Recorded data
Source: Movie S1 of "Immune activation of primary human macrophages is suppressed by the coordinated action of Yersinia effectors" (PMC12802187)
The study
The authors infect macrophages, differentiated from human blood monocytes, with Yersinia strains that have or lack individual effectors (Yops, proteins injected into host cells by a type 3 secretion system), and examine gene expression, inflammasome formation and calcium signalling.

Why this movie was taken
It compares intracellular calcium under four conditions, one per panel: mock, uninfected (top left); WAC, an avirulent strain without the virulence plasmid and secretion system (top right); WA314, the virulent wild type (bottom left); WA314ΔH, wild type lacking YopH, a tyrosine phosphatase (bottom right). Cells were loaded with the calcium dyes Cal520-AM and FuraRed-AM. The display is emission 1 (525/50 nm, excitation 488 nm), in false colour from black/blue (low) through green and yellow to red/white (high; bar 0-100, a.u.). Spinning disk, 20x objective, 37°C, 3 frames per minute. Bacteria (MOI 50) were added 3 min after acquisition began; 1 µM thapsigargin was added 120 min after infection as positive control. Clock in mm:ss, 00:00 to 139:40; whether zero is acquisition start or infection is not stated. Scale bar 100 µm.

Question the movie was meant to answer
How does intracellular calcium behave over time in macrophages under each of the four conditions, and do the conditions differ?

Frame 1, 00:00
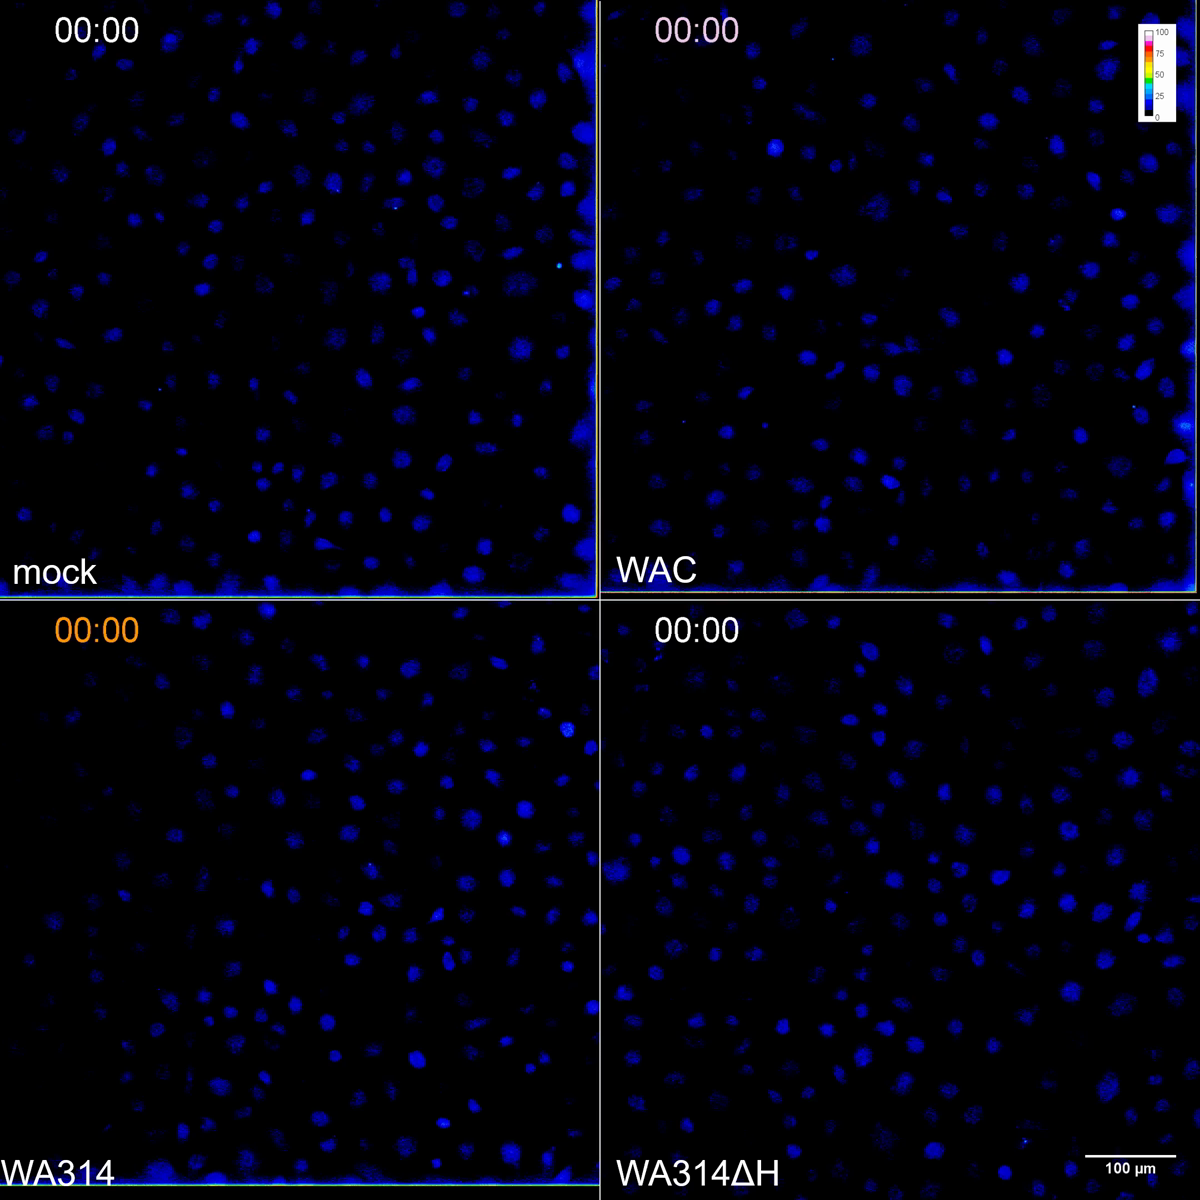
These primary human macrophages keep cytosolic calcium low by pumping it out of the cell and, through SERCA pumps, into the ER. Receptor engagement can reverse this: tyrosine kinases activate phospholipase Cγ, IP3 opens ER channels, and store depletion then opens plasma-membrane calcium channels. Cal520 brightens when it binds calcium, so it should report such events cell by cell.

The experiment separates contact with bacteria from effector injection. WAC presents bacterial surface molecules but cannot inject Yops; WA314 injects the full set; WA314ΔH injects all but YopH. Because YopH removes phosphates from tyrosine-kinase signalling proteins, it could plausibly silence the route to calcium release, and the mutant tests this. Thapsigargin, which blocks SERCA so that stores leak out, will show whether the cells can still respond.

At present all four populations look quiescent. Nearly every macrophage sits near the bottom of the scale, with no cluster of active cells, and the conditions look alike, giving a common baseline. Slightly brighter single cells, such as a few in WAC and WA314, could be spontaneously active or simply hold more dye, since one emission channel cannot distinguish these. The bright rims along some panel edges are probably optical, not calcium. Nothing here yet indicates a response to bacteria.

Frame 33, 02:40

Problem statement
Which lines of the material above hold the string "effectors"? Pull them out.

Result of this exercise
Source: Movie S1 of "Immune activation of primary human macrophages is suppressed by the coordinated action of Yersinia effectors" (PMC12802187)
The authors infect macrophages, differentiated from human blood monocytes, with Yersinia strains that have or lack individual effectors (Yops, proteins injected into host cells by a type 3 secretion system), and examine gene expression, inflammasome formation and calcium signalling.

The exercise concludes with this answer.